How Sustainable Is AI?

How sustainable is AI and what impacts does it have?

Artificial intelligence (AI) is one of the most powerful technologies of our time. From language translation and self-driving cars to climate modelling and medical diagnostics, its reach is transformative. But while AI may revolutionise how we live and work, it also raises a critical question: How sustainable is AI?

In this article, we explore the hidden environmental costs of AI, focusing on its energy consumption, carbon footprint, and how it can become a force for sustainability — or harm.


The Energy Behind the Magic

AI systems, particularly those that involve machine learning and deep learning, require immense amounts of computing power. These models are trained using specialised hardware, such as GPUs and TPUs, which consume large amounts of electricity.

One of the most infamous examples: training GPT-3, the language model behind ChatGPT, is estimated to have required the equivalent of several hundred megawatt-hours of energy — enough to power dozens of homes for a year.

Now consider that these models are being:

  • Retrained regularly
  • Fine-tuned for different tasks
  • Deployed globally by thousands of companies

Suddenly, the carbon footprint of AI becomes a serious concern.
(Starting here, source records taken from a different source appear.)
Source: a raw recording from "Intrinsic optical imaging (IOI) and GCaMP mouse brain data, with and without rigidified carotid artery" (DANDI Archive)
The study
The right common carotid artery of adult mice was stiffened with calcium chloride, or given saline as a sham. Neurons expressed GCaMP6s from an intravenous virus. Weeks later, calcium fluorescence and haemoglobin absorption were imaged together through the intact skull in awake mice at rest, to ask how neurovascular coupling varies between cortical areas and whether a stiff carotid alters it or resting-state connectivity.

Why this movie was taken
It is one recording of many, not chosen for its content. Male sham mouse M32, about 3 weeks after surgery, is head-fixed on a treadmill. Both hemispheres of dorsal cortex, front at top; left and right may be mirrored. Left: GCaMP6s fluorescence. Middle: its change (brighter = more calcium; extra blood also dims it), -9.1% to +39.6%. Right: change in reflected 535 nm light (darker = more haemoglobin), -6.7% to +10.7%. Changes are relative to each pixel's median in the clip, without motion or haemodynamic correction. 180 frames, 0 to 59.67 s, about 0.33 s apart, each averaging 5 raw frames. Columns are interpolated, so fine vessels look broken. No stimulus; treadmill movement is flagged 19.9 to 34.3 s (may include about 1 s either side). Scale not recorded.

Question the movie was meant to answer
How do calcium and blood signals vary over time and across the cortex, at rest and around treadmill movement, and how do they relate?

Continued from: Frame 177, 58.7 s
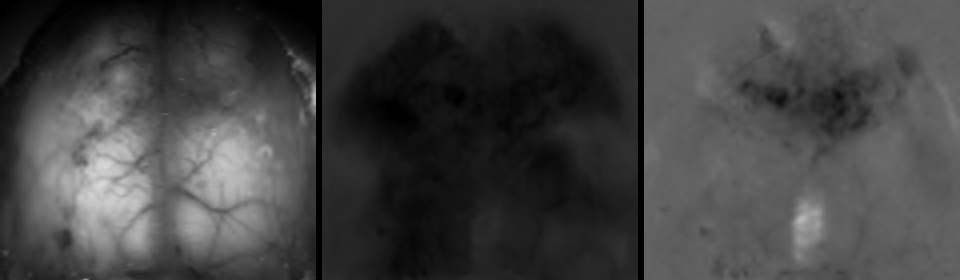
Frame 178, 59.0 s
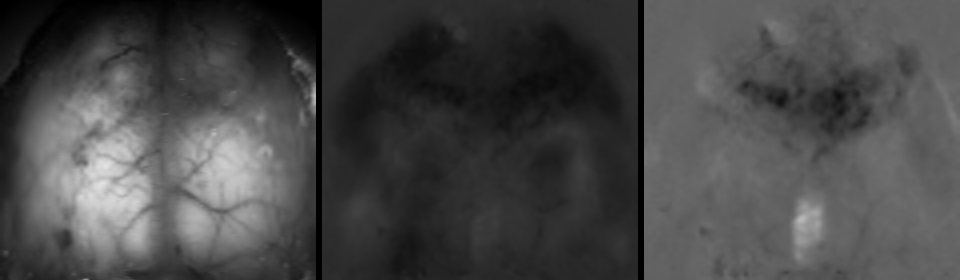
Neurons across mid-to-posterior cortex in both hemispheres regain activity together, partly lifting the widespread low state. GCaMP6s rises within a third of a second from well below its median to near it, extending the posterolateral recovery toward the midline. Frontolateral and medial frontal cortex stay low, so the front-to-back contrast persists. A shared thalamic or callosal input, or a small rise in arousal, is probably re-engaging posterior networks. The modest size makes this more a release from quiet than a burst like that at 45.7 s, and on one side a patch stays low inside a brighter rim, so recruitment is uneven.

Reflectance barely changes, including at the sinus, so neither blood loss nor a new brain shift explains the recovery. A compact medial frontal calcium spot also softens while its dark reflectance counterpart stays. Fixed absorption therefore explains less of that spot's dimming than I suggested at 58.7 s, and neuronal quieting probably contributed. Any coupled blood response would come later.

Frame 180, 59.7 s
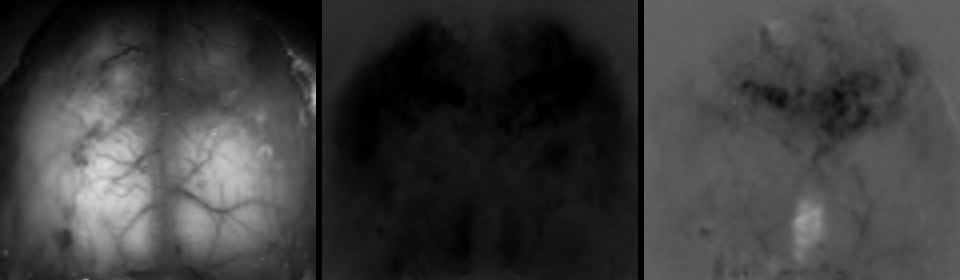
Neurons across both hemispheres fall quiet together as the clip ends, so the 59.0 s recovery was a brief fluctuation rather than the lasting release from quiet I suggested. GCaMP6s drops over two successive frames, deepest in frontolateral cortex on both sides. Posterior cortex follows: the brighter rim around the one-sided low patch fades, and paired low strips appear beside the posterior midline by 59.7 s, probably in retrosplenial or medial visual cortex. Withdrawal of shared thalamic or callosal input, or falling arousal, could do this, with indicator decay smoothing the decline.

Reflectance falls by about 1% across both hemispheres within two frames of the 59.0 s recovery, and fine posterior vessels become clearer. The change fades beyond the cortex, and its lag resembles the dips after earlier resting events, so it is probably a coupled rise in blood volume that also deepens the calcium fall slightly; an illumination change is less likely but not excluded. It does not match the deeper frontolateral calcium pattern, and the medial frontal dark spots and bright sinus stay put, so blood or brain shift explains only part of this quieting.

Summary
Cortical neurons raise calcium when they fire, and nearby arterioles then dilate, so haemoglobin typically rises about a second later. At rest, neurons in both hemispheres were active in brief, largely mirrored events: broad ones at 2.0 and 10.7 s, lateral patches at 6.3, 13.7 and 17.0 s, and a posterior burst at 18.0 s. Small, broad haemoglobin rises followed several of these within about a second. The posterior burst preceded flagged movement, and posterior vessels darkened by 19.0 s. With movement, mirrored mid-to-posterior patches, probably somatosensory and parietal, switched on around 21.0 s and fired for over ten seconds, weakening earlier on one side. Haemoglobin rose beneath them by 22.3 s and was clear on both sides at 30.7 s. Calcium collapsed between 33.3 and 34.7 s; hyperaemia under the stronger patch outlasted it, nearly clearing by 38.7 s. Calcium then stayed low, with brief regional events, a bilateral recovery at 45.7 to 46.0 s and a weaker one at 59.0 s, before a shared decline at 59.7 s, deepest frontolaterally.

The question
The movie answers this partly. Around movement the relationship is visible: calcium surges at 21.0 s, haemoglobin follows by 22.3 s, both patches overlie dark reflectance at 30.7 s, and blood outlasts calcium at 34.7 s. The pre-movement burst (18.0 to 19.0 s) shows a similar lag. At rest, coupling is smaller but detectable: posterior reflectance falls about 1.4% in the second after the 2.0 s event, about 1% after 10.7 s, 0.6 to 0.8% beneath both foci after 45.7 s, and about 1% after 59.0 s. Across the resting periods, calcium and later reflectance are moderately anticorrelated at lags of about 0.3 to 1 s (r about -0.5). The small lateral event at 44.3 s has no clear response. Frontal cortex and the sagittal sinus do not follow local calcium. During the bout the brain is slightly displaced and sinus flicker tracks that displacement, but frontal brightening begins at 16 s, before any displacement, so blood changes probably contribute. Without motion or haemodynamic correction, and with one bout in one sham mouse, regional coupling strength and any carotid effect cannot be judged.

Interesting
1. Posterior neurons fired at 18.0 s, about two seconds before the flag. This could reflect arousal or preparation, or whisking and posture changes the treadmill misses. The burst is clear, but its link to movement is uncertain from one bout. Face video, pupil tracking and alignment across many bouts would test it.

2. Calcium in the formerly active patches stayed below median after hyperaemia had mostly gone, with a compact core still low at 42.3 s that blended into its surround by 45.3 s. Local inhibition, adaptation or lowered arousal could explain it. The median includes the bout, which may exaggerate the low level. I am moderately confident, since residual absorption remains possible. Haemodynamically corrected imaging with electrophysiology would test this.

3. The posterior sagittal sinus region was dark during much of the bout, turned bright as it ended, and faded slowly from about 7% above median near 38 s to 2 to 3% at the end. The brain was by then almost back in place, so lowered venous volume that refills slowly is more likely than a lasting offset. In other mice, locomotion produces an early haemoglobin fall in large draining veins and a more sustained one in meningeal vessels (PMC11931294), although a fall outlasting the bout by tens of seconds is not established there. Two-photon imaging of the sinus and dura, image registration and intracranial pressure recording could separate them.

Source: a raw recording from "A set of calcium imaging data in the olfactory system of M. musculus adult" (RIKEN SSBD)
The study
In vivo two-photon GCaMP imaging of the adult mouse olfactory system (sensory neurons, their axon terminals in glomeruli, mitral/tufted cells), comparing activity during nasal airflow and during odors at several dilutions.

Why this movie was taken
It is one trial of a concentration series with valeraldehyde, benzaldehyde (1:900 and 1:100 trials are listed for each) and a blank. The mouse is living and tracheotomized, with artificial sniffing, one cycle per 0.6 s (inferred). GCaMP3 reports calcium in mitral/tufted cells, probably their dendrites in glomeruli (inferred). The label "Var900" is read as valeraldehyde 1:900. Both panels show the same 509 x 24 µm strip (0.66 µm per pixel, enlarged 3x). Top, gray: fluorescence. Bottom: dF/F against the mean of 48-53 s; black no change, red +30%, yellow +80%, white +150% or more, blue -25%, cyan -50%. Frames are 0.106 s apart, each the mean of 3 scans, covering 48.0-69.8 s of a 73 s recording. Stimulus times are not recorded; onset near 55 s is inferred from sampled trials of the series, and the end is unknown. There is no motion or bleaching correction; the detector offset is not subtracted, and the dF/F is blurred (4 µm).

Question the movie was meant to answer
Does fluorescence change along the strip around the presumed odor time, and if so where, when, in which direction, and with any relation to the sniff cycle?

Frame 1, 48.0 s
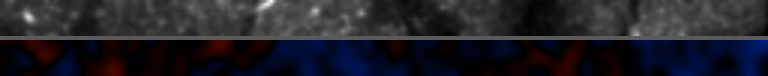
The strip crosses the surface of a living mouse's olfactory bulb, where sensory axons sharing one odorant receptor converge on a glomerulus and release glutamate onto the tufted dendrites of mitral and tufted cells. Those cells carry the output to cortex, while local interneurons restrain them within and between glomeruli. GCaMP3 reports calcium entering the mitral/tufted cells as they depolarize and fire, so it follows spiking with a lag and blurs fast events. Because the tracheotomy separates breathing from nasal airflow, artificial sniffs pace the sensory input, and airflow alone can drive some sensory neurons, as other work has shown. A dilute aldehyde, probably valeraldehyde, will test which glomeruli are excited or suppressed beyond that rhythm.

For now the mitral/tufted cells are in their pre-odor state. Their resting fluorescence forms granular patches, probably dendritic neuropil of several glomeruli, separated by dim gaps that may be blood vessels or unlabelled tissue, and a few compact bright spots could be thick dendrites or somata. Calcium lies close to baseline: small rises and dips are mixed along the strip, with a broader slight dip in the large patch at one end. That dip could be a sniff-phase trough, spontaneous fluctuation or noise; one frame cannot separate these.

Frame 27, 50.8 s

Where Does AI Live? Data Centres

AI workloads are run in massive data centres, which house thousands of servers operating 24/7. These data centres:

  • Require constant cooling to prevent overheating
  • Consume vast energy resources
  • Often rely on non-renewable electricity sources

According to the International Energy Agency, data centres now account for about 1-1.5% of global electricity demand, and this figure is climbing fast.

⚡️ Quick Fact: A single data centre can consume as much energy as a small town.


Cloud vs On-Premises: Does It Matter?

Big cloud providers like Google Cloud, Microsoft Azure, and Amazon Web Services (AWS) claim to use more renewable energy than traditional on-site solutions. Some operate with carbon offsets, or invest in wind and solar farms.

But even with these efforts, AI’s energy footprint remains significant — particularly for training large-scale models, which require days or weeks of uninterrupted power.


how sustainable is AI? the chips that it uses are produced at a significant environmental cost

The Hidden Cost: E-Waste and Rare Materials

AI’s hardware requirements depend on:

  • Graphics processing units (GPUs)
  • Custom AI chips
  • Cooling and networking infrastructure

These technologies rely on rare earth elements like cobalt, lithium, and neodymium — the extraction and refinement of which can be:

  • Environmentally destructive
  • Energy-intensive
  • Ethically questionable (e.g., child labour in mining)

Upgrading hardware for better AI performance can also generate high volumes of electronic waste, much of which is not recycled properly.


AI for Sustainability: A Double-Edged Sword?

While AI contributes to environmental degradation, it also offers powerful tools for fighting climate change:

✅ Positive Applications:

  • Smart grids that reduce energy waste
  • Optimised logistics to lower emissions in transport
  • Precision agriculture that reduces water and pesticide use
  • Climate modelling to improve predictions and disaster response

If used responsibly, AI could help reduce emissions across nearly every sector.

❌ But There’s a Catch:

For AI to help the planet, it must be:

  • Designed with efficiency in mind
  • Run on renewable power
  • Used to solve real-world sustainability challenges

Otherwise, it becomes just another layer of complexity with no clear benefit to the climate.


Ethical AI = Sustainable AI

Sustainability isn’t only about energy. It’s also about the long-term viability and fairness of technology. Ethical considerations include:

  • Bias and discrimination in AI models
  • Data privacy and surveillance
  • Overreliance on automated systems

A sustainable AI system should:

  • Minimise harm to individuals and the environment
  • Operate transparently
  • Use data responsibly

These ethical pillars are often overlooked, but they are essential to long-term sustainability.


So… How Can We Make AI Greener?

Here are five ways developers, businesses, and consumers can make AI more sustainable:

  1. Use Efficient Models
    Choose smaller, more efficient models for tasks that don’t need large-scale systems.
  2. Run on Green Energy
    Host AI systems in data centres powered by renewables.
  3. Recycle Hardware Responsibly
    Extend the lifecycle of devices and recycle electronic waste properly.
  4. Use AI for Good
    Prioritise applications that help reduce emissions, waste, or resource use.
  5. Be Transparent About Carbon Costs
    Encourage companies to disclose the energy and carbon footprint of their AI models.

Final Thoughts

AI is a powerful tool, but it comes with a heavy environmental price tag — one that is often invisible to end users. From the electricity that powers training runs to the minerals used in hardware, the sustainability of AI depends on decisions made at every stage: design, deployment, and usage.

For AI to truly benefit people and the planet, its environmental and ethical impacts must be addressed head-on.